Task requirements
Could you set down exactly the lines in the records below between the line holding "Frame 4, 0.24 h" and the line holding "Source: S1 Movie", inclusive?

── Input material ──

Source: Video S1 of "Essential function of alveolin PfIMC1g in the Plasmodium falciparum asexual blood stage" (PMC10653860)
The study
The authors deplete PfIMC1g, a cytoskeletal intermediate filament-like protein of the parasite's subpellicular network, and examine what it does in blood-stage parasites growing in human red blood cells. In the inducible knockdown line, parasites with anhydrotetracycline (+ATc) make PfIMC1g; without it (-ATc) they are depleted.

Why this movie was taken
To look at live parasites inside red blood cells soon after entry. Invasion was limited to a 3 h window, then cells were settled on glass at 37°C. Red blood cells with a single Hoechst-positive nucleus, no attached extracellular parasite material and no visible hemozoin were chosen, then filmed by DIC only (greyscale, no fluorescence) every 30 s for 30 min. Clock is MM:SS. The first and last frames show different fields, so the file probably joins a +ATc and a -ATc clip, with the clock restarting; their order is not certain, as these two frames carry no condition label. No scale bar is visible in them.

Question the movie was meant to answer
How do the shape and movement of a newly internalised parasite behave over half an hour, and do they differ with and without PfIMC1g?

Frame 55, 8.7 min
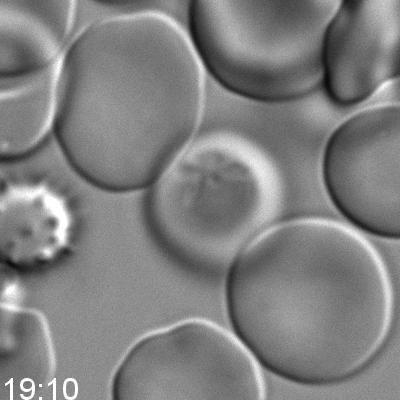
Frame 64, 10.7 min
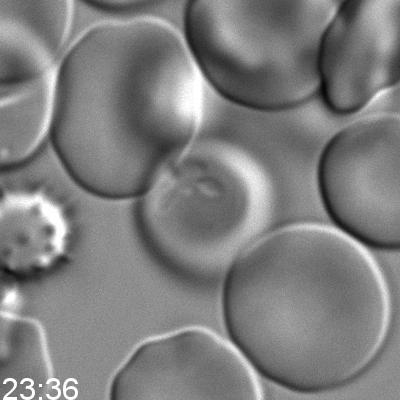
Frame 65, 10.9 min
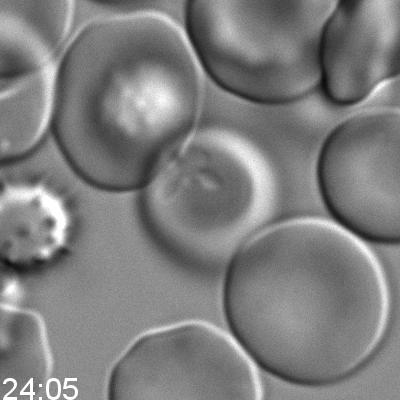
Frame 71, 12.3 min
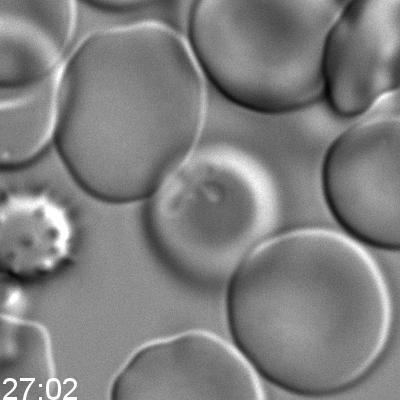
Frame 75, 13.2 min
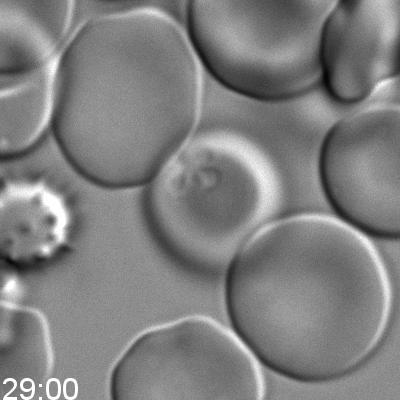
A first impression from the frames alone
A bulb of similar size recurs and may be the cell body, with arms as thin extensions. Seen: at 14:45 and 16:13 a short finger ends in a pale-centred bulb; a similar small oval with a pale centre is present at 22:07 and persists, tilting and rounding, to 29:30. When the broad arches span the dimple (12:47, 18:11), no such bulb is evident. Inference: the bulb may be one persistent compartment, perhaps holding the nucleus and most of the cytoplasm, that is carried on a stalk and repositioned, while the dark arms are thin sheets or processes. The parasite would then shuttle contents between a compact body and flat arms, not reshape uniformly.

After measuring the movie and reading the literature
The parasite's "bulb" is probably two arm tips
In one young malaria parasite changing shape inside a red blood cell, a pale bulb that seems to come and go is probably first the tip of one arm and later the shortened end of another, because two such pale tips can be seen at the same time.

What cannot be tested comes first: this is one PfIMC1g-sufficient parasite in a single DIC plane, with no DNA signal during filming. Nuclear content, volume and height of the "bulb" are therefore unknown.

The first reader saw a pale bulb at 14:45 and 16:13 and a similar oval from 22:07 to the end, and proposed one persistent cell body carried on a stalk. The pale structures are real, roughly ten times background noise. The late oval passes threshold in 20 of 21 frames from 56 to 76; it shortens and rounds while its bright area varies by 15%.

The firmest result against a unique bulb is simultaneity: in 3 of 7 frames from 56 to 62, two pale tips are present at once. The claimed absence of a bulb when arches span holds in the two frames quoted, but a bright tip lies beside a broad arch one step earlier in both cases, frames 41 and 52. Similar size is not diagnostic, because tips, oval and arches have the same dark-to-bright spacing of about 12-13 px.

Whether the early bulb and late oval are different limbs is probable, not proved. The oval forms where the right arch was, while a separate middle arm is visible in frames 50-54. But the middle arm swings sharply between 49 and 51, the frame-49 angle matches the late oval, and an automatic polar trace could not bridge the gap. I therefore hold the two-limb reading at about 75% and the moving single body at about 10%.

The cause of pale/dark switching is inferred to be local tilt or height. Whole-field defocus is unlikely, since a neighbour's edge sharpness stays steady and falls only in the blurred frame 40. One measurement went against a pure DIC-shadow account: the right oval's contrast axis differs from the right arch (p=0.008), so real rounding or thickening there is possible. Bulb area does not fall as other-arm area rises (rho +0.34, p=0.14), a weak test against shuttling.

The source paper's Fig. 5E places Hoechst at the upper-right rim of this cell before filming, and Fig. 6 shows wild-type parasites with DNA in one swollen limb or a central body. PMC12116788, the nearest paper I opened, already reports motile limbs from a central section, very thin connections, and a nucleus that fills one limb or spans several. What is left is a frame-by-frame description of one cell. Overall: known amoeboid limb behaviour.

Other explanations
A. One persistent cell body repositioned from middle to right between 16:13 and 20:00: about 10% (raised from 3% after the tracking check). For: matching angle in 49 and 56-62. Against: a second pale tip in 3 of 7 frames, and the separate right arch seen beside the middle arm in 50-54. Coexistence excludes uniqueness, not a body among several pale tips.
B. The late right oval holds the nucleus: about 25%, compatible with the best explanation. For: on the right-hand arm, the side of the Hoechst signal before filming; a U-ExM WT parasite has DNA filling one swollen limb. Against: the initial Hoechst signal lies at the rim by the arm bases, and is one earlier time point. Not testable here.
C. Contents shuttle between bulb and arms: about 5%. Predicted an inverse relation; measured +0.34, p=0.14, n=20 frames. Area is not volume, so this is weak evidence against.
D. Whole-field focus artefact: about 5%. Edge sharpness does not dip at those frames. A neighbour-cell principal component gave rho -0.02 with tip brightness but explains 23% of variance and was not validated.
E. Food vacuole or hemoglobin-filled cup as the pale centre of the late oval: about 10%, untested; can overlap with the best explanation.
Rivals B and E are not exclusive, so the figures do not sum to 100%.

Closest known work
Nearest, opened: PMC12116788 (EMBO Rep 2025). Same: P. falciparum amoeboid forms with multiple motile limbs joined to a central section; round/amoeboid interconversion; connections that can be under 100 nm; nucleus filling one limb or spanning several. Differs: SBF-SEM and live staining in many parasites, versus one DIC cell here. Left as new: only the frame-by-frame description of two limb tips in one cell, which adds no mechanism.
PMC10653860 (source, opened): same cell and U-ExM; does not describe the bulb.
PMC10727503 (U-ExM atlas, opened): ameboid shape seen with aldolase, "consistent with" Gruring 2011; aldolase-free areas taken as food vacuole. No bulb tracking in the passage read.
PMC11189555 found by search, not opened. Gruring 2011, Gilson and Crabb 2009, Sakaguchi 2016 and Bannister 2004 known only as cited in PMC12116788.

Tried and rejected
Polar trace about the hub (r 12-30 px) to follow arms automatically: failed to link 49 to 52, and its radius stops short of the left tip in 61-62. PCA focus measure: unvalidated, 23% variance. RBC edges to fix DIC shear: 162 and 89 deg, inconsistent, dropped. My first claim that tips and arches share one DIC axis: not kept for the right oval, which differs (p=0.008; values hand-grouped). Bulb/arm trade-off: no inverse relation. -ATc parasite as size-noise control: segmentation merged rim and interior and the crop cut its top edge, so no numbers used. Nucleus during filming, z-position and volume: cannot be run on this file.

───
── Input material ──

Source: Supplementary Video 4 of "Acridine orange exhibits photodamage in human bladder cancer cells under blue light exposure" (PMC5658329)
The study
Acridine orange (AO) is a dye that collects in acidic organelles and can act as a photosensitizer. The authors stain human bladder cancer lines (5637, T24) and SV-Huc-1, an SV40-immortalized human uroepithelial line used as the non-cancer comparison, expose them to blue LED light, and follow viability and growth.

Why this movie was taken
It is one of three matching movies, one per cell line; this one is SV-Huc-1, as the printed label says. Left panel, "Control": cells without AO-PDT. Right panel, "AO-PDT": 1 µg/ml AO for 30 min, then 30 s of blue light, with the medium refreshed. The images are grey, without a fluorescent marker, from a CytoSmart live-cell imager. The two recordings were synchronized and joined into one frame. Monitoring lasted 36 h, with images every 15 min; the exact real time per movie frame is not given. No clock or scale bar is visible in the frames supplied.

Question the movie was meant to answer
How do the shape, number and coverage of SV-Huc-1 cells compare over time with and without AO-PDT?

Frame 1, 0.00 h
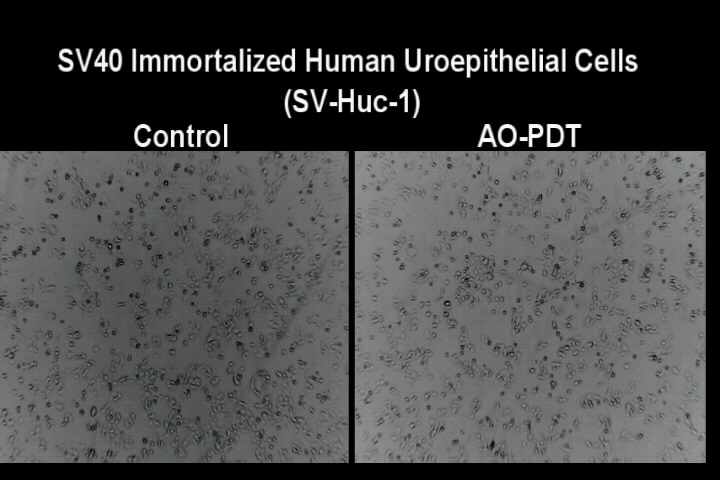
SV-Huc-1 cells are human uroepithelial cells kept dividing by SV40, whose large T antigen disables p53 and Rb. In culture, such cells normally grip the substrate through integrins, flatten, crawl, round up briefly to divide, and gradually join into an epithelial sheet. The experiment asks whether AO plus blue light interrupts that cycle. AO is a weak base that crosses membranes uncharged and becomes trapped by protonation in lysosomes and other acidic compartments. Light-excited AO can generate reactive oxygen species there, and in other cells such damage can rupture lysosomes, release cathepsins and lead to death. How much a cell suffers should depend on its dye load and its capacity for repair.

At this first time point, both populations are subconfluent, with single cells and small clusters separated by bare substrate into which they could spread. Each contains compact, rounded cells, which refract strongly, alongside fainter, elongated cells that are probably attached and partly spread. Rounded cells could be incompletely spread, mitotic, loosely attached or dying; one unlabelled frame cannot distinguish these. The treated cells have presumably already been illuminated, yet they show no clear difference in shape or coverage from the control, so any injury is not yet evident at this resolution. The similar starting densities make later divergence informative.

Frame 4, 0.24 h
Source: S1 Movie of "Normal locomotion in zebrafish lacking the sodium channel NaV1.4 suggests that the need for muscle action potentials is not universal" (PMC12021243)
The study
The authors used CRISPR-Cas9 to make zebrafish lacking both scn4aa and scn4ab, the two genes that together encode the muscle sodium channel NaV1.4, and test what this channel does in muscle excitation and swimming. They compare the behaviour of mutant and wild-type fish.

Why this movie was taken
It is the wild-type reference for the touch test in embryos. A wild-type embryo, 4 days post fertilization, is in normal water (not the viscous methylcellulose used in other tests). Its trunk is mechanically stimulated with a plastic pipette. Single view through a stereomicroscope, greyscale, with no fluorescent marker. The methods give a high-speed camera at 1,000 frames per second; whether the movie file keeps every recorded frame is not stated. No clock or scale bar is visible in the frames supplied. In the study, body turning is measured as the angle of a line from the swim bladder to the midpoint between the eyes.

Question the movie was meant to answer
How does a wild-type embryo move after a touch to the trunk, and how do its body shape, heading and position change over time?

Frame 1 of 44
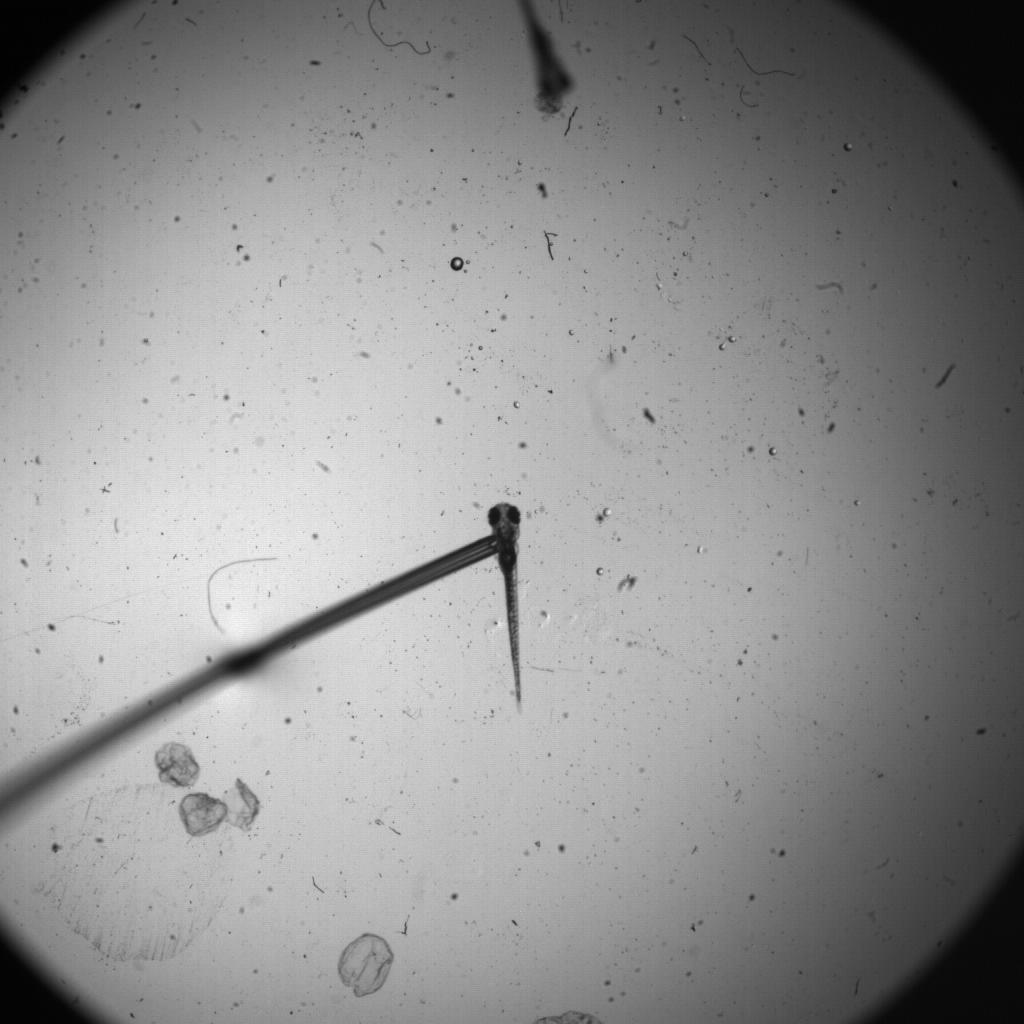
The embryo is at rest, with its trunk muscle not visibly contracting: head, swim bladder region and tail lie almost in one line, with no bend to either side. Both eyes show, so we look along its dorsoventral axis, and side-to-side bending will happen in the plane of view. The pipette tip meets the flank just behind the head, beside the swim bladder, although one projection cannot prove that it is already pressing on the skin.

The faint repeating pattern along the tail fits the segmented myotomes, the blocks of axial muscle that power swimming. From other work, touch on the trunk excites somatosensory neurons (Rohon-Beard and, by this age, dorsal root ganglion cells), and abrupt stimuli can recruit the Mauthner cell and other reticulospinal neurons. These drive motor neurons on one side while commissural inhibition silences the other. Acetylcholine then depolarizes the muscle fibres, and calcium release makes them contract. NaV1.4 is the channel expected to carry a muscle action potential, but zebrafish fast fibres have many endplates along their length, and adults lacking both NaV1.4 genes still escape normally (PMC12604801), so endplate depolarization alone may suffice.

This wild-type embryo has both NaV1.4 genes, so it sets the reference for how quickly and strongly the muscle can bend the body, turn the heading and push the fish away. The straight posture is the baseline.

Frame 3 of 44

───

Exercise answer
Frame 4, 0.24 h
Source: S1 Movie of "Normal locomotion in zebrafish lacking the sodium channel NaV1.4 suggests that the need for muscle action potentials is not universal" (PMC12021243)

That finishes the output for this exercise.